[Records from a dataset]
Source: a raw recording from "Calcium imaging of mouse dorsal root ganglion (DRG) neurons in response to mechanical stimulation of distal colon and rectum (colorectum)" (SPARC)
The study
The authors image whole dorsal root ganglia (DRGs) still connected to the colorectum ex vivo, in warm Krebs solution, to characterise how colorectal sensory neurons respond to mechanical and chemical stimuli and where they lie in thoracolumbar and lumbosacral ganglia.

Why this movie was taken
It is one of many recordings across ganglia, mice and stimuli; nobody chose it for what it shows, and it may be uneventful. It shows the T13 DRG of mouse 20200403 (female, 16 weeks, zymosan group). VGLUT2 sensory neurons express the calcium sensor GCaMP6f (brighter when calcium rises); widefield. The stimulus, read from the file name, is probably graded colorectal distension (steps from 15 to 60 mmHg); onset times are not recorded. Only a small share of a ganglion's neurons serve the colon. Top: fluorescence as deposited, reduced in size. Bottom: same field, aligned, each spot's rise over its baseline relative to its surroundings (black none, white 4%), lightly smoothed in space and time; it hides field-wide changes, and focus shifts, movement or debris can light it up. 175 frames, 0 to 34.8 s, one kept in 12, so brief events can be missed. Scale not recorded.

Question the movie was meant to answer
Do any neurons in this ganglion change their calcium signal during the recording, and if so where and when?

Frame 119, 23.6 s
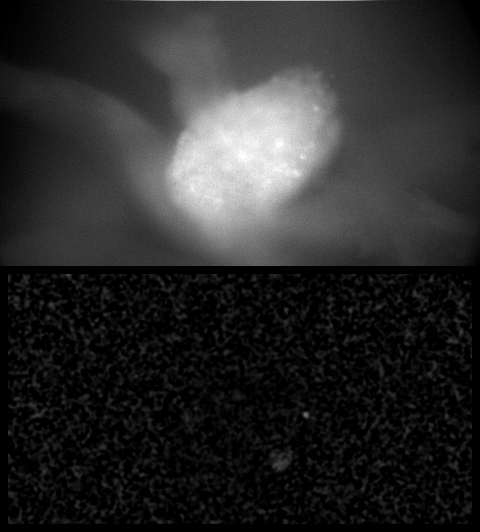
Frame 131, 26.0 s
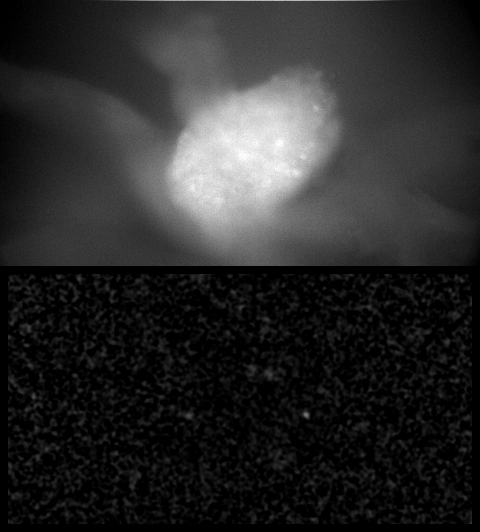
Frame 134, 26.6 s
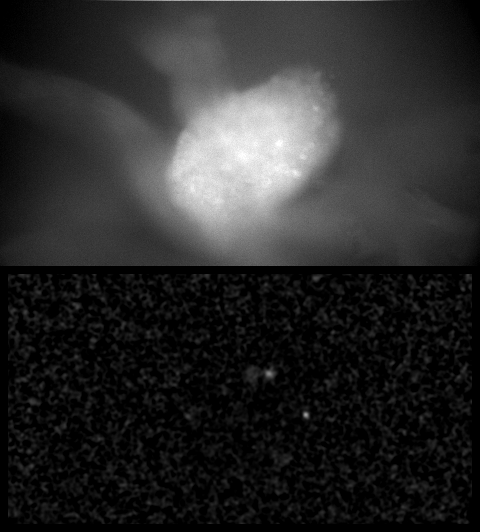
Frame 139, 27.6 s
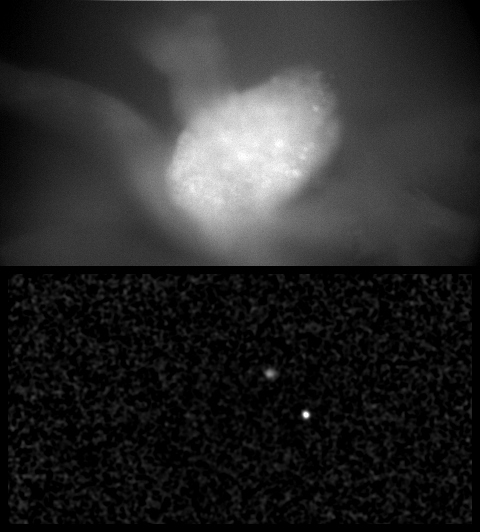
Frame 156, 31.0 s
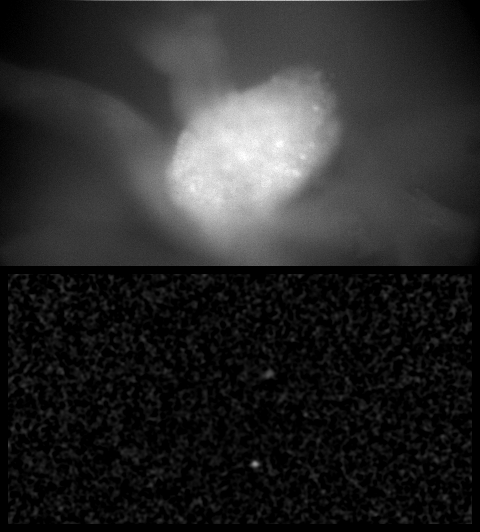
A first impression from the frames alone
Flank neuron may keep one burst rhythm of about 1.2 s through both its separate bursts and its strong plateau. Seen in frames and logged in the notes: peaks at 23.6, 24.8 and 26.0 s, arrival at the top of the display range at 27.2-27.4 s, then small renewed rises near 28.6 and 29.4-29.6 s. Extending the 1.2 s spacing predicts 27.2, 28.4 and 29.6 s, so the late ripples fall close to the same beat, although the tissue moved back near 24.4 s and shifted again near 26.0 s. Inference: the cell may have an intrinsic burst oscillator (membrane oscillations in an inflamed, sensitised neuron) whose spikes per cycle rise, rather than firing in direct proportion to stretch. A rhythmic outside drive, such as gut contraction or a perfusion or pressure pump, could give the same beat. Few cycles were seen, the plateau is clipped, and the second bout from 31.6 s does not clearly keep the rhythm.

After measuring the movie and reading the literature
Steady beat fails during neuron's bright plateau
One small sensory neuron really flashes several times, glows strongly and flashes again; its early flashes are about 1.2 seconds apart, but that spacing is not kept while it glows, so a strict internal clock is not supported, though a loose rhythm cannot be ruled out.

Tests that came out against my own reading come first. Five of 7 peak intervals from 22.2 to 29.6 s lie within 1.2 +/- 0.2 s, and the detrended spectrum peaks at 1.25 s, as strongly as in only 4-6% of irregular-firing simulations. I earlier said there was no such peak; that came from a scan dominated by its edge and is withdrawn. Tests the intrinsic-clock claim needs but that cannot be run here are the full-rate trace, a stimulus log, and recordings with the pump off or nerve cut.

The cell itself is real. A fixed compact spot in the deposited fluorescence brightens at about 22.2, 23.6, 24.8 and 26.0 s, reaches 9.4% at 27.4 s, decays with ripples, and fires again to 10.5% at 34.0 s. The raw spot is unclipped, so the plateau can be examined.

There the proposed beat fails. The plateau spectrum peaks at 0.7 s, and its share of power near 1.2 s is lower than in all 800 simulated tight clocks, though irregular firing gives as little in 25%. Of the three predicted times only 29.6 s is a peak. Phase does not carry into the second bout. A loose rhythm with 0.1-0.15 s jitter is not excluded and fits the three windows somewhat better than pure Poisson firing (3-4% against 1%), though peak timing alone does not separate them. The simulations rest on parameters I chose, on one cell in one movie, and on several tests.

What sets the timing is untested. Sideways tissue shift also has power near 1.1 s over the same window, but step edges shape it and its correlation with the cell is weak. Tissue shifts form four blocks, repeated in sibling recordings, which I infer are the published pressure steps. The cell is weak in block three and strong in block four, yet also bright in the gap and after release. It is silent in 2 of 2 other same-plane recordings, where a quarter-strength signal would have shown. So calling it a high-threshold colorectal afferent is only a guess; sensitised or spontaneous firing is a live rival.

The nearest paper opened, PMC7991386, describes this kind of distension response and its merging at high rate, and does not mention rhythm, bursting or zymosan. Periodic firing in injured ganglia is known. I conclude: events confirmed, strict clock through the plateau not supported, loose rhythm undecided, mechanism untested. Processing did not create the events, but sparse sampling leaves few cycles.

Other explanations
1. Strict 1.2 s clock kept through the plateau: about 3%. Rejected in the plateau in 800 of 800 simulations, given my kernel and rate model. 2. Loose rhythm near 1.2 s, intrinsic or not: about 15-20%. For: a check-32 spectra and the early-regularity plus late-match score, seen in about 3% of Poisson and gamma runs and 16% of tight-oscillator runs. Against: the phase does not carry over, and at 0.1-0.15 s jitter the peak-timing statistics fit no better than Poisson (window match 0.04-0.07 against 0.04-0.05). No test here separates intrinsic from driven. 3. Rhythmic outside drive: about 5%. Ganglion mean and background do not peak in the band (2.0 and 0.95 s), but sideways displacement over 22-30 s does peak at 1.1 s and at 1.0 s in the early part. It is weak evidence: step edges at 24.6 and 26.2 s shape it, other windows without flank activity reach similar shares (0.38), correlation with the cell is only -0.23, so drive is not excluded. 4. Sensitised, delayed or spontaneous discharge: about 35%, overlaps the best explanation. 5. Timing by pressure edges: about 25%, overlapping; signal rises across the 24.6 and 26.2 s jumps (1.2 to 3.2%, 2.4 to 4.1%) but not across 31.0 s in the next second; later rise at 31.6 s. 6. Motion or debris: about 3%; four earlier jumps changed the signal by no more than about 0.6%.

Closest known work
PMC7991386 (opened), nearest: same preparation and sensor, 5-s distension steps, classes by threshold, transients merging at high rate; no rhythm claim. Left as new: only a possible loose rhythm in one cell, unproven. PMC6513768 (opened by keyword): same group, single-spike transients resolved up to 4 Hz; no keyword match for burst, rhythm or oscillation. PMC3081829 (opened by keyword): compressed rat DRG has periodic (39.6%) and non-periodic (60.4%) spontaneous fibres and membrane oscillations; injured A-type cells, not a colon-attached ganglion. PMC11017743 (opened by keyword): spontaneous calcium transients in DRG of mice with inflammatory pain in vivo; notes slow sensor kinetics hide firing detail; no rhythm match. PMC12140901 (search abstract only): clustered firing after nerve injury; here one cell.

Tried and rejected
CORRECTED: my first report said there was no 1.2 s spectral peak. That was wrong: the scan in a check ended at 3.0 s and was dominated by slow change at its edge; with detrending and a 0.5-2.0 s scan the 22-30 s peak is at 1.25 s. The claim that no field measure shared the period was also too strong (sideways shift). A check's spectral score compared equal maxima and was uninformative, so a check replaced it. A check's simulation was discarded because its smoothing removed real peaks. The a check peak finder also picks noise peaks in baseline (9.5 per 10 s), in data and simulations alike; observed peaks for 22-30 s do not change at stricter thresholds. The late-match score (0.38) is near the tight-oscillator median (0.42) and exceeded by 18% of Poisson runs: against my reading. Simulation rates, kernel and amplitude were chosen by me after seeing the data, and several statistics were tried without multiple-test correction. Pooled intervals in other T13 cells have median 1.4 s (21 intervals, IQR 1.2-1.8, preselected below 3 s). Not possible: full-rate trace, stimulus log, pump-off or nerve-cut control. COULD PROCESSING MAKE IT: the events are in the raw panel, so the bottom panel's ratio and smoothing did not create them; clipping hid the plateau's structure; keeping one frame in 12 can alias drive faster than 2.5 Hz or miss spikes; the short excerpt gives few cycles; the time scale itself is uncertain.

▸ **Work request**
Write the records out again exactly; none of the pictures belong in the copy.

▸ **Task response**
Source: a raw recording from "Calcium imaging of mouse dorsal root ganglion (DRG) neurons in response to mechanical stimulation of distal colon and rectum (colorectum)" (SPARC)
The study
The authors image whole dorsal root ganglia (DRGs) still connected to the colorectum ex vivo, in warm Krebs solution, to characterise how colorectal sensory neurons respond to mechanical and chemical stimuli and where they lie in thoracolumbar and lumbosacral ganglia.

Why this movie was taken
It is one of many recordings across ganglia, mice and stimuli; nobody chose it for what it shows, and it may be uneventful. It shows the T13 DRG of mouse 20200403 (female, 16 weeks, zymosan group). VGLUT2 sensory neurons express the calcium sensor GCaMP6f (brighter when calcium rises); widefield. The stimulus, read from the file name, is probably graded colorectal distension (steps from 15 to 60 mmHg); onset times are not recorded. Only a small share of a ganglion's neurons serve the colon. Top: fluorescence as deposited, reduced in size. Bottom: same field, aligned, each spot's rise over its baseline relative to its surroundings (black none, white 4%), lightly smoothed in space and time; it hides field-wide changes, and focus shifts, movement or debris can light it up. 175 frames, 0 to 34.8 s, one kept in 12, so brief events can be missed. Scale not recorded.

Question the movie was meant to answer
Do any neurons in this ganglion change their calcium signal during the recording, and if so where and when?

Frame 119, 23.6 s
Frame 131, 26.0 s
Frame 134, 26.6 s
Frame 139, 27.6 s
Frame 156, 31.0 s
A first impression from the frames alone
Flank neuron may keep one burst rhythm of about 1.2 s through both its separate bursts and its strong plateau. Seen in frames and logged in the notes: peaks at 23.6, 24.8 and 26.0 s, arrival at the top of the display range at 27.2-27.4 s, then small renewed rises near 28.6 and 29.4-29.6 s. Extending the 1.2 s spacing predicts 27.2, 28.4 and 29.6 s, so the late ripples fall close to the same beat, although the tissue moved back near 24.4 s and shifted again near 26.0 s. Inference: the cell may have an intrinsic burst oscillator (membrane oscillations in an inflamed, sensitised neuron) whose spikes per cycle rise, rather than firing in direct proportion to stretch. A rhythmic outside drive, such as gut contraction or a perfusion or pressure pump, could give the same beat. Few cycles were seen, the plateau is clipped, and the second bout from 31.6 s does not clearly keep the rhythm.

After measuring the movie and reading the literature
Steady beat fails during neuron's bright plateau
One small sensory neuron really flashes several times, glows strongly and flashes again; its early flashes are about 1.2 seconds apart, but that spacing is not kept while it glows, so a strict internal clock is not supported, though a loose rhythm cannot be ruled out.

Tests that came out against my own reading come first. Five of 7 peak intervals from 22.2 to 29.6 s lie within 1.2 +/- 0.2 s, and the detrended spectrum peaks at 1.25 s, as strongly as in only 4-6% of irregular-firing simulations. I earlier said there was no such peak; that came from a scan dominated by its edge and is withdrawn. Tests the intrinsic-clock claim needs but that cannot be run here are the full-rate trace, a stimulus log, and recordings with the pump off or nerve cut.

The cell itself is real. A fixed compact spot in the deposited fluorescence brightens at about 22.2, 23.6, 24.8 and 26.0 s, reaches 9.4% at 27.4 s, decays with ripples, and fires again to 10.5% at 34.0 s. The raw spot is unclipped, so the plateau can be examined.

There the proposed beat fails. The plateau spectrum peaks at 0.7 s, and its share of power near 1.2 s is lower than in all 800 simulated tight clocks, though irregular firing gives as little in 25%. Of the three predicted times only 29.6 s is a peak. Phase does not carry into the second bout. A loose rhythm with 0.1-0.15 s jitter is not excluded and fits the three windows somewhat better than pure Poisson firing (3-4% against 1%), though peak timing alone does not separate them. The simulations rest on parameters I chose, on one cell in one movie, and on several tests.

What sets the timing is untested. Sideways tissue shift also has power near 1.1 s over the same window, but step edges shape it and its correlation with the cell is weak. Tissue shifts form four blocks, repeated in sibling recordings, which I infer are the published pressure steps. The cell is weak in block three and strong in block four, yet also bright in the gap and after release. It is silent in 2 of 2 other same-plane recordings, where a quarter-strength signal would have shown. So calling it a high-threshold colorectal afferent is only a guess; sensitised or spontaneous firing is a live rival.

The nearest paper opened, PMC7991386, describes this kind of distension response and its merging at high rate, and does not mention rhythm, bursting or zymosan. Periodic firing in injured ganglia is known. I conclude: events confirmed, strict clock through the plateau not supported, loose rhythm undecided, mechanism untested. Processing did not create the events, but sparse sampling leaves few cycles.

Other explanations
1. Strict 1.2 s clock kept through the plateau: about 3%. Rejected in the plateau in 800 of 800 simulations, given my kernel and rate model. 2. Loose rhythm near 1.2 s, intrinsic or not: about 15-20%. For: a check-32 spectra and the early-regularity plus late-match score, seen in about 3% of Poisson and gamma runs and 16% of tight-oscillator runs. Against: the phase does not carry over, and at 0.1-0.15 s jitter the peak-timing statistics fit no better than Poisson (window match 0.04-0.07 against 0.04-0.05). No test here separates intrinsic from driven. 3. Rhythmic outside drive: about 5%. Ganglion mean and background do not peak in the band (2.0 and 0.95 s), but sideways displacement over 22-30 s does peak at 1.1 s and at 1.0 s in the early part. It is weak evidence: step edges at 24.6 and 26.2 s shape it, other windows without flank activity reach similar shares (0.38), correlation with the cell is only -0.23, so drive is not excluded. 4. Sensitised, delayed or spontaneous discharge: about 35%, overlaps the best explanation. 5. Timing by pressure edges: about 25%, overlapping; signal rises across the 24.6 and 26.2 s jumps (1.2 to 3.2%, 2.4 to 4.1%) but not across 31.0 s in the next second; later rise at 31.6 s. 6. Motion or debris: about 3%; four earlier jumps changed the signal by no more than about 0.6%.

Closest known work
PMC7991386 (opened), nearest: same preparation and sensor, 5-s distension steps, classes by threshold, transients merging at high rate; no rhythm claim. Left as new: only a possible loose rhythm in one cell, unproven. PMC6513768 (opened by keyword): same group, single-spike transients resolved up to 4 Hz; no keyword match for burst, rhythm or oscillation. PMC3081829 (opened by keyword): compressed rat DRG has periodic (39.6%) and non-periodic (60.4%) spontaneous fibres and membrane oscillations; injured A-type cells, not a colon-attached ganglion. PMC11017743 (opened by keyword): spontaneous calcium transients in DRG of mice with inflammatory pain in vivo; notes slow sensor kinetics hide firing detail; no rhythm match. PMC12140901 (search abstract only): clustered firing after nerve injury; here one cell.

Tried and rejected
CORRECTED: my first report said there was no 1.2 s spectral peak. That was wrong: the scan in a check ended at 3.0 s and was dominated by slow change at its edge; with detrending and a 0.5-2.0 s scan the 22-30 s peak is at 1.25 s. The claim that no field measure shared the period was also too strong (sideways shift). A check's spectral score compared equal maxima and was uninformative, so a check replaced it. A check's simulation was discarded because its smoothing removed real peaks. The a check peak finder also picks noise peaks in baseline (9.5 per 10 s), in data and simulations alike; observed peaks for 22-30 s do not change at stricter thresholds. The late-match score (0.38) is near the tight-oscillator median (0.42) and exceeded by 18% of Poisson runs: against my reading. Simulation rates, kernel and amplitude were chosen by me after seeing the data, and several statistics were tried without multiple-test correction. Pooled intervals in other T13 cells have median 1.4 s (21 intervals, IQR 1.2-1.8, preselected below 3 s). Not possible: full-rate trace, stimulus log, pump-off or nerve-cut control. COULD PROCESSING MAKE IT: the events are in the raw panel, so the bottom panel's ratio and smoothing did not create them; clipping hid the plateau's structure; keeping one frame in 12 can alias drive faster than 2.5 Hz or miss spikes; the short excerpt gives few cycles; the time scale itself is uncertain.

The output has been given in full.